VERONICA RYAN presents cast forms in clay and bronze; sewn and tea-stained fabrics; and bright neon crocheted fishing line pouches filled with a variety of seeds, fruit stones and skins to reference displacement, fragmentation and alienation. Rather than having fixed meanings, Ryan’s work is typically open to a wide variety of readings, as implied by titles such as Multiple Conversations 2019–21 or Along a Spectrum 2021. Made during a residency at Spike Island, the forms she creates take recognisable elements and materials – such as fruit, takeaway food containers, feathers, or paper – and reconfigure them, exploring ecology, history and dislocation, as well as the psychological impact of the pandemic.

SIN WAI KIN

SIN WAI KIN

SIN WAI KIN brings fantasy to life through storytelling in performance, moving images, and ephemera. Their work realises fictional narratives to describe lived realities of desire, identification, and consciousness. For the Turner Prize, Sin presents three films, including A Dream of Wholeness in Parts 2021, in which traditional Chinese philosophy and dramaturgy intersect with contemporary drag, music and poetry; In It’s Always You 2021, the artist adopts the roles of four boyband members, striving to take on the multiplicity of identities that transcend constructed binaries, while Today’s Top Stories, sees Sin playing the character of The Storyteller, posing as a news anchor who recites philosophical propositions on existence, consciousness, naming and identity.

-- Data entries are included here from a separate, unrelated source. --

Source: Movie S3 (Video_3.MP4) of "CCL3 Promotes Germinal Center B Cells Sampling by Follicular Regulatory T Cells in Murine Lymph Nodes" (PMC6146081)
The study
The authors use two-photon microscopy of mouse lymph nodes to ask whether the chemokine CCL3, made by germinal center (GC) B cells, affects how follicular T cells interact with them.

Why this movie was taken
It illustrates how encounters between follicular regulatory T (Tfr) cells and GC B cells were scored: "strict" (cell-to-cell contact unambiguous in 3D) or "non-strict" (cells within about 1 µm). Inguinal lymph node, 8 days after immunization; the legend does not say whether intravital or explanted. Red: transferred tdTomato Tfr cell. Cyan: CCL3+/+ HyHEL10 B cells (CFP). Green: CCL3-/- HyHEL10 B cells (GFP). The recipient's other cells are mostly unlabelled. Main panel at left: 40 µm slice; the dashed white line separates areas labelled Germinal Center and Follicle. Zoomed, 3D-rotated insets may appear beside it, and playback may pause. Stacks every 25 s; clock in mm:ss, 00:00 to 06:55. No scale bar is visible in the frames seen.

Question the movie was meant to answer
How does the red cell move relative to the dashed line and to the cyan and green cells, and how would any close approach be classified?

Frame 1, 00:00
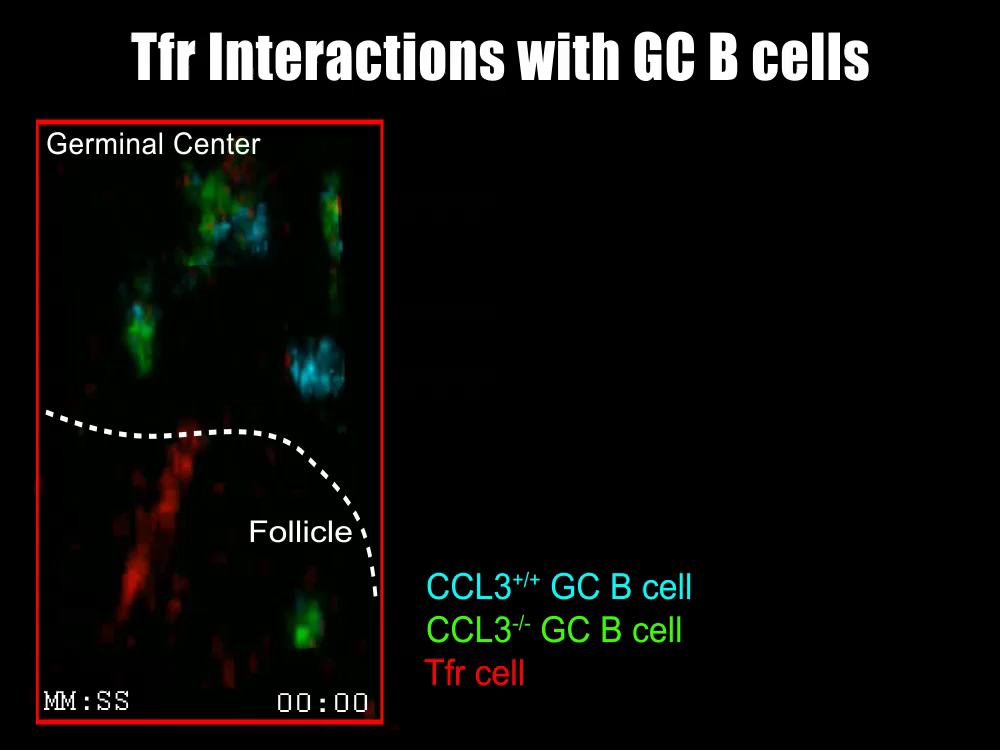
A germinal center is a cluster of proliferating, mutating B cells inside a lymph node follicle. There, Tfh cells help the B cells that present antigen well, while Tfr cells restrain autoreactive responses. How they do so is incompletely understood, but CTLA-4 has been implicated (PMC8222975), and a contact-dependent step of that kind would make it matter how often they meet a given B cell. CXCL13 acting on CXCR5 helps T cells reach the follicle, although mouse Tfr cells lacking CXCR5 still enter germinal centers in reduced numbers (PMC6988108), so other cues must exist. CCL3, which can attract T cells through CCR1 or CCR5, might add a short-range cue from the B cell itself. Placing CCL3-competent and CCL3-deficient HyHEL10 B cells in one node lets a Tfr cell meet both in the same environment, though one encounter cannot establish a preference.

At the start, the Tfr cell lies in the follicle, drawn out along an axis that points into the germinal center, with one end at the border. That shape suits a crawling T cell, but a single frame cannot show its direction. Both B cell genotypes lie in the germinal center, some intermingled, and one CCL3-deficient cell sits on the follicle side. Dark tissue separates the Tfr cell from every labelled B cell, so no encounter is scorable yet; the apparently empty space is packed with unlabelled cells it may be touching unseen.

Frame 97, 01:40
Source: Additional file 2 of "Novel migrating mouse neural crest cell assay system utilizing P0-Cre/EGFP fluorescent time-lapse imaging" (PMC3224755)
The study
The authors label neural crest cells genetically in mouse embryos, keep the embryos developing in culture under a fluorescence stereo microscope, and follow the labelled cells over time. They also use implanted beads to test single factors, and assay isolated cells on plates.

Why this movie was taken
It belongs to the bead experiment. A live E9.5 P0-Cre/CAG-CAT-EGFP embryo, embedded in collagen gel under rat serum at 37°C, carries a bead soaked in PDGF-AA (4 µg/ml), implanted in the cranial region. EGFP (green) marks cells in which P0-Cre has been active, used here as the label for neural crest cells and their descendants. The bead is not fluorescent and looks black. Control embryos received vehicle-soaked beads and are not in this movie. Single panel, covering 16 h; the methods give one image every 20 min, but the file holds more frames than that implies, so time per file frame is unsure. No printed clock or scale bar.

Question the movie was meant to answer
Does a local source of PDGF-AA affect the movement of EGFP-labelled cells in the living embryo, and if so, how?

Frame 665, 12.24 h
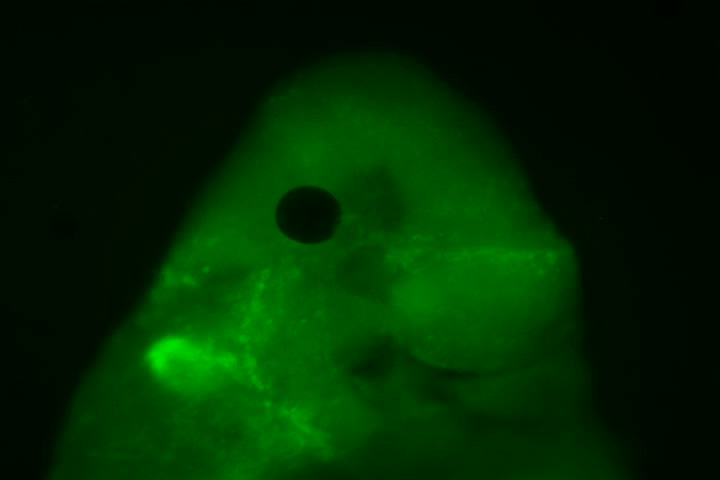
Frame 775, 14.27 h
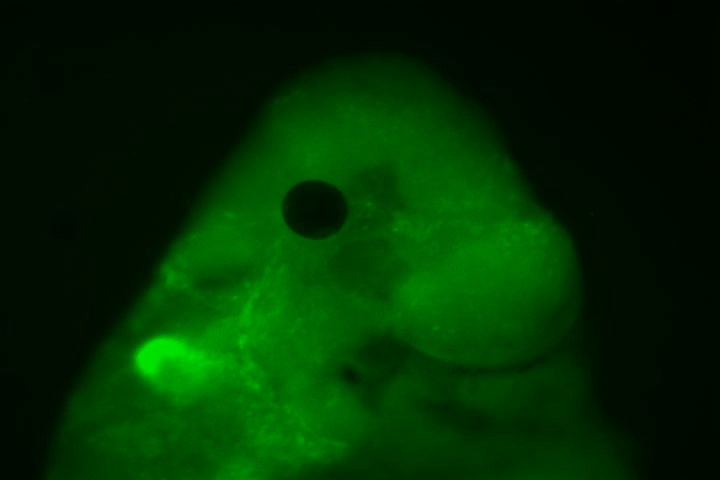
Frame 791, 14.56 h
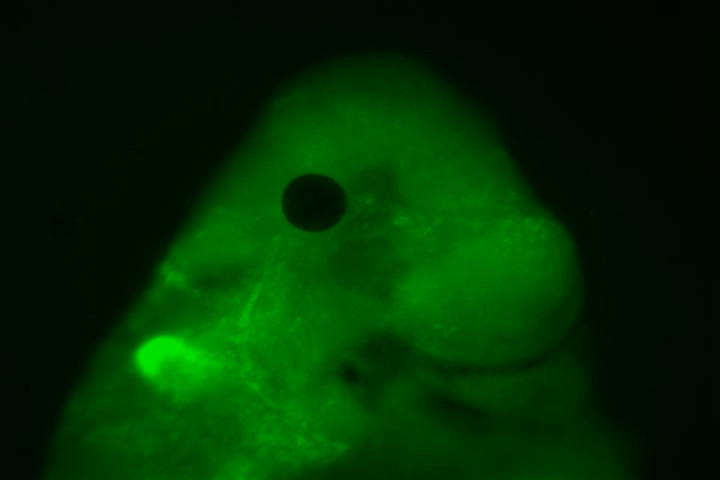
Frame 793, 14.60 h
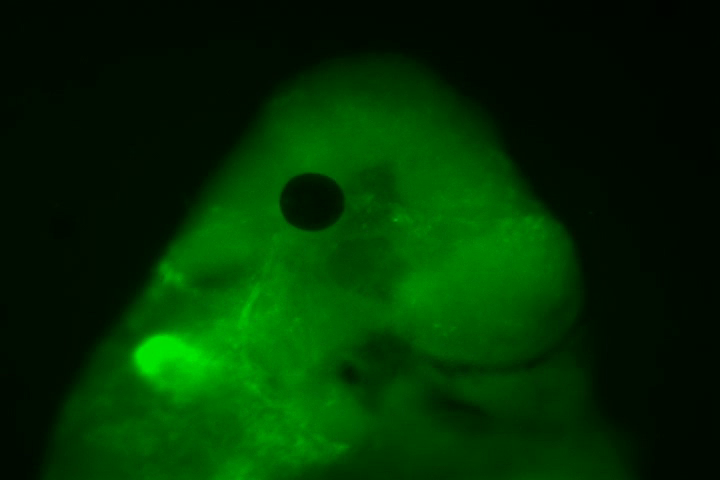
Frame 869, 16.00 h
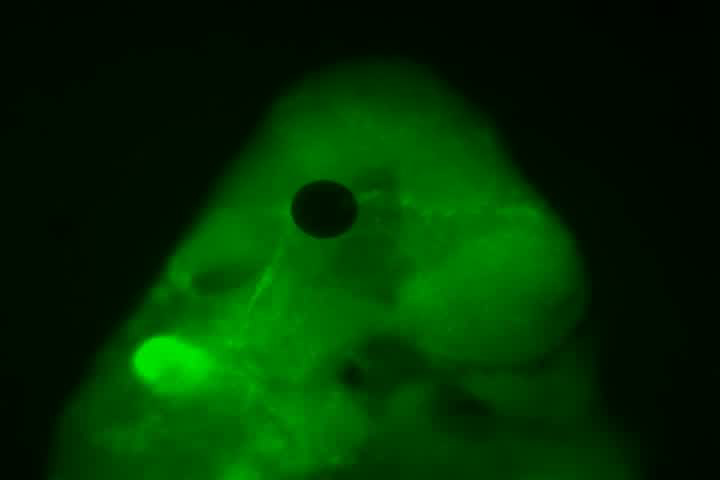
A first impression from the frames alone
Two linear tracks of labelled tissue converge on the bead from opposite sides. Frames: from about 13.7 h a fine, straight track runs from the presumed trigeminal region almost to the bead's ventral margin. By 15.5-16 h a short streak lies on the eye side, roughly in line with the frontonasal file, so the bead sits where the two would meet. Only thin lines approach it, with no collar. Knowledge: crest-derived glial precursors follow cranial nerves, and PDGF-AA can attract PDGFRα-positive crest in other systems. Inference: the bead may lie on the ophthalmic route, or the ligand may recruit cells only along existing tracks. A track-limited response would be more interesting than simple attraction or no effect.

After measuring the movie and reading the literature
Late nerve-like strand reaches a growth-factor bead
Late in this one film a thin green strand runs from the likely trigeminal ganglion to the edge of a PDGF-soaked bead; the film has no matched control, but an ordinary facial nerve branch with its crest-derived cells, formed after the period the authors analysed, explains it best.

The decisive tests cannot be run here: no matched vehicle-bead movie, no off-route bead and no nerve or glial stain exist in the files. What follows is one strand in one embryo.

Late in the film a fine green strand runs from the presumed trigeminal ganglion to the lower-left edge of the PDGF-AA bead. It is real. Its contrast over parallel control lines rises from 4.3 (placebo SD 3.5) at frame 553 to 19.5 (2.6) at 823, then falls to 11.7 (2.9) at 859, and it can be fitted in 19 of 20 images from frame 751. Its lower part appears near frame 650, as a broad stream of labelled cells narrows.

The second track is not confirmed. On the eye side there is one small object, compact for most of the period and a short streak only at the end, where spots already lay at frame 691. A gap separates it from the frontonasal file.

Does the strand answer to the bead? In 19 of 19 fitted images it passes off the bead's centre, by 6.9-20.2 px, and over 18 image pairs its position and slope do not vary with bead movement. This is weak evidence against following: the bead moved little, two of three level correlations lean toward following without reaching significance, and earlier, poorly fitted groups show a steepening with bead movement and a centre-aimed line. The swelling on the strand moved away from the bead before it moved toward it.

The time labels matter. The picture changes mainly every six file frames, which at 20 min per image makes about 48 h. Fig. 5B's bead heights fit a movie step of 100 frames per 5 h 20 min (RMSE 1.4 px), near the predicted 96 (3.9), not about 290 (17). I infer that the published 16 h ends near frame 700, before the strand is complete. The panels were read by eye, and S1 follows another rhythm.

By that nominal age, past E10.5, a trigeminal branch with crest-derived glial precursors is expected: the ophthalmic branch serves forehead and eye, the mouse ganglion has coalesced by E10.5, and Schwann cell precursors crowd nerve fronts. The reader's own alternative, a bead on the ophthalmic route, is best supported at about 60%; identity is inferred.

The paper claims cells converge on the bead (Fig. 5B) but describes no strand. Its control bead sits elsewhere. A track-limited PDGF response stays possible at about 10%. The useful product is a caution about reading late events in this file as 16 h of exposure.

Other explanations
1. PDGF-AA draws labelled cells only along an existing track: about 12%. For: the strand ends at the bead; late shift of the swelling toward it. Against: the swelling earlier moved away; outward movement is also normal; no control.
2. PDGF-AA, or any bead or wound, deflects a nerve or holds it by contact: about 13%. For: the strand meets the bead; early steepening when the bead moved (poor fit). Against: no link in 18 image pairs, at low power.
3. Not a nerve (labelled cells along a vessel, a crease, a tension line): about 12%. A tension line tied to the bead should swing with it; none was detected. Vessel and crease are not excluded.
4. Focus, gain or codec artefact: about 3%. Background rose from 95 to 119 grey levels, but contrast over parallel lines rose 2.7-fold (frame 859) to 4.6-fold (frame 823) over frame 553. Focus may contribute to the rise and fall.
Eye-side streak: most simply one or a few labelled cells; not shown to be a track.

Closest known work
Nearest: PMC3224755 (opened), the source: same movie, claims attraction of labelled cells to the bead; the strand is not described.
Nearest for the explanation: PMC6443887 (opened by passages), review: crest cells become Schwann cell precursors inside nascent nerves and are abundant at nerve fronts. Same: crest-lineage cells lining up along a nerve. Differs: no bead, not this site.
PMC12070061 (opened by passages): chick trigeminal ganglion; the ophthalmic branch goes to forehead and eye region; crest also gives glia. Differs: species, N-cadherin.
PMC11978919 (opened by passages): chick ophthalmic lobe and eye innervation. Differs: no PDGF.
PMC3352890 (opened by passages): mouse corneal nerves come from ophthalmic and maxillary branches. Differs: later stages.
PMC8126478 (opened by passages): mouse trigeminal ganglion coalesced by E10.5. Supports timing.
PMC7667248 (opened by passages): PDGFR alpha/beta loss changes crest stream shape in mouse. Differs: no bead, no nerve.
PMC7768483 (opened by passages): Gbx2 in trigeminal crest; different question.
PMC5536867 (search result only): PDGF and contact inhibition in crest.
Left as new: only the description of this strand in this file, in one embryo, and the time-axis caution. No paper found reports cells reaching a PDGF bead along a nerve; openly licensed papers only were searched.

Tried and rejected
Codec artefact: rejected, the strand is in many non-blocky images. Global brightening alone: rejected by parallel placebo lines. Bead-following: no link in 18 image pairs or 19 levels, low power; my first version rested on one 8.7 px bead shift and is replaced by this. Steady travel of a cell to the bead: not supported, the swelling moved both ways. Continuous eye-side track: rejected. First registration failed on a library call (23); the repeat (29) is whole-pixel, and residual tissue motion up to about 2 px was measured and removed from the x tests. Cell speeds were not used because no scale bar could be measured. S1 as control: rejected, different view.

Alex Farquharson, Director of Tate Britain and Co-chair of the Turner Prize 2022 jury, said: “15 years since Turner Prize ventured out of London for the first time to Liverpool, it’s fantastic to see the prize back in the city. This year’s shortlisted artists have delivered a visually exciting, thought-provoking, and wide-ranging exhibition, and I encourage art lovers from across the country to come and see it for themselves.”

Helen Legg, Director of Tate Liverpool and Co-chair of the Turner Prize 2022 jury, said: “I’m excited to be unveiling work by these four outstanding artists at Tate Liverpool for this year’s Turner Prize. This is a diverse group of artists, each with a singular vision, who are all dealing with important issues facing our society today and together their work combines to create a fascinating and vibrant exhibition.”

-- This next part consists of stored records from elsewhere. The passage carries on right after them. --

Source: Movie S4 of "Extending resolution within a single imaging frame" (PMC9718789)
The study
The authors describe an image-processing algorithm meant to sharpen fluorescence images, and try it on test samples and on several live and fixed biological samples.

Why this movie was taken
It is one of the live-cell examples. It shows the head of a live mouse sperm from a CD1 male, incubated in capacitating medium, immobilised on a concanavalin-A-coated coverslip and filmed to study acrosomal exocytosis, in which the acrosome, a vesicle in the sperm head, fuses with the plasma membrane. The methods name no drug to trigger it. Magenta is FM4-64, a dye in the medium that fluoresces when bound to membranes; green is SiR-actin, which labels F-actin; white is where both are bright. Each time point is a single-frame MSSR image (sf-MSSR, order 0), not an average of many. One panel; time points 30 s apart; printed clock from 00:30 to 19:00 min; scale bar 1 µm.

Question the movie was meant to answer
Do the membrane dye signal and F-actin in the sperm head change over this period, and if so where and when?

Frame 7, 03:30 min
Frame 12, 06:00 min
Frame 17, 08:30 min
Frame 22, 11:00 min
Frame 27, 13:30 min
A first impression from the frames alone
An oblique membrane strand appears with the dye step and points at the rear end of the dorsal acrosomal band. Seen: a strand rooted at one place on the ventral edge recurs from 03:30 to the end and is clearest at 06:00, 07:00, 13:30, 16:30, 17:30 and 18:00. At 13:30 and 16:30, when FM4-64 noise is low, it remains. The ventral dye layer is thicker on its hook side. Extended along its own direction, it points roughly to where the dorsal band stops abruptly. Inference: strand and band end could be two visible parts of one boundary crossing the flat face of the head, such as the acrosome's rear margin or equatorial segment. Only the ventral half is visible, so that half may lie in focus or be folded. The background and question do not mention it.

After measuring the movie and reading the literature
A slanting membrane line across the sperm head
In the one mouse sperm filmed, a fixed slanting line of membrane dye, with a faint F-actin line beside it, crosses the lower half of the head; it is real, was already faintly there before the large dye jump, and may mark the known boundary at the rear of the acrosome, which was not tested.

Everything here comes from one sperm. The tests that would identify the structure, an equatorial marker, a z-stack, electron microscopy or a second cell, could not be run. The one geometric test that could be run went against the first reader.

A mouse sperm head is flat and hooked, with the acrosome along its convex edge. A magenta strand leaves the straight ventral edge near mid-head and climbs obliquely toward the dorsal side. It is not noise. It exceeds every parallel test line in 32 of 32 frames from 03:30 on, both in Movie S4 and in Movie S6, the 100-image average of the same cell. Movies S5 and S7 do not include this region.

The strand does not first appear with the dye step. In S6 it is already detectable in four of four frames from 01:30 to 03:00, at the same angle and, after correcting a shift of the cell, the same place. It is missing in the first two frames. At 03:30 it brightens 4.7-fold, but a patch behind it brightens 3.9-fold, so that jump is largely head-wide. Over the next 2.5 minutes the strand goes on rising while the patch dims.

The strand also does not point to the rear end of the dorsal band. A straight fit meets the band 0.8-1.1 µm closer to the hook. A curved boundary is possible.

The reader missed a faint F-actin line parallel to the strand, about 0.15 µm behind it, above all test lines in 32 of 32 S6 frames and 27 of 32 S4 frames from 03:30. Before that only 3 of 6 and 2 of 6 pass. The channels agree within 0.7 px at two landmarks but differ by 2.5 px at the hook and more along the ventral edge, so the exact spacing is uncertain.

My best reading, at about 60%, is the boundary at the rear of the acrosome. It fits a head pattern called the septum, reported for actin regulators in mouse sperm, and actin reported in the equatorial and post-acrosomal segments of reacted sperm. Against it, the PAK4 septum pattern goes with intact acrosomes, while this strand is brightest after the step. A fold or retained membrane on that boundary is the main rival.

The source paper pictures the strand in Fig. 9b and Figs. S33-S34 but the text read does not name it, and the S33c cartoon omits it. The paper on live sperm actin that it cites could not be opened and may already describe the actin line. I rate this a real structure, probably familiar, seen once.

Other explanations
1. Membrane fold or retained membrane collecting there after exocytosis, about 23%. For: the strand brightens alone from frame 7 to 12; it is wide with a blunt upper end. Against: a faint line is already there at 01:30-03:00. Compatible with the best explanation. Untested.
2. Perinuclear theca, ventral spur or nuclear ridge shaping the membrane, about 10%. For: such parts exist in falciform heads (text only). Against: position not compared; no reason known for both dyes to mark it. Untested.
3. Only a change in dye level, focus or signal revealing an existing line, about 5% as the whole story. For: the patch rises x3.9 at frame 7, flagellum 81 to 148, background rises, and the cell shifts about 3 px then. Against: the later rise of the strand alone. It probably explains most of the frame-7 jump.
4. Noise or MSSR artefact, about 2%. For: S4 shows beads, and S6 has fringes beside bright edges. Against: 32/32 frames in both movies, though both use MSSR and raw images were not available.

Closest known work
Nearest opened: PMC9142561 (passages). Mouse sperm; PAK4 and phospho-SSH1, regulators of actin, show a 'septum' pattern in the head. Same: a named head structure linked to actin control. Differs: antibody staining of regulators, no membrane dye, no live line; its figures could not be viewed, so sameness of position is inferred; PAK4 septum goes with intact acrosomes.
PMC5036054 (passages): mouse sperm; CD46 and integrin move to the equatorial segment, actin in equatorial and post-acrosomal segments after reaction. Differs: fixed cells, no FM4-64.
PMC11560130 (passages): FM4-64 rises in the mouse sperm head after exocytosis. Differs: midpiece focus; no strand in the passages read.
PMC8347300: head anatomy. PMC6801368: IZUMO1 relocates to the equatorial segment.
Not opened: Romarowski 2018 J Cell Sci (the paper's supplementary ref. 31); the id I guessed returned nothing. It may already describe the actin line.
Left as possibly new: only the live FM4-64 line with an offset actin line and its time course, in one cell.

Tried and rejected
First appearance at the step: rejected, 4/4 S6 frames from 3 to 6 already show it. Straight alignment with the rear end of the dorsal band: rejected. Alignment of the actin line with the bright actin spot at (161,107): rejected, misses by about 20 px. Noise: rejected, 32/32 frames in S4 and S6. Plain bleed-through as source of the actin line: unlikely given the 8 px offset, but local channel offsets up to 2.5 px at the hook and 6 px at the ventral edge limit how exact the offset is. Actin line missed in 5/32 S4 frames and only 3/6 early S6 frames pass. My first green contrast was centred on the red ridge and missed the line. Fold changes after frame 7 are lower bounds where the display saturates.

The Turner Prize was established in 1984 and is awarded each year to a British artist for an outstanding exhibition or other presentation of their work. The Turner Prize award is £55,000, with £25,000 going to the winner and £10,000 each to the other shortlisted artists.

The members of the Turner Prize 2022 jury are Irene Aristizábal, Head of Curatorial and Public Practice, BALTIC; Christine Eyene, Research Fellow, School of Arts and Media, UCLan; Robert Leckie, Director, Spike Island; and Anthony Spira, Director, MK Gallery.

The Turner Prize 2022 is curated by Sarah James, Senior Curator, Tate Liverpool, and Matthew Watts, Assistant Curator, Tate Liverpool.

Next year the Turner Prize 2023 will be hosted by Towner Eastbourne as the centrepiece of the gallery’s centenary programme from 28 September 2023 to 14 January 2024.

The Turner Prize 2022 is supported by BNP Paribas with additional support from Taylor Wessing, Avanti West Coast, Mylands, Sennheiser, The John Browne Charitable Trust, The Uggla Family Foundation and Roisin and James Timpson OBE.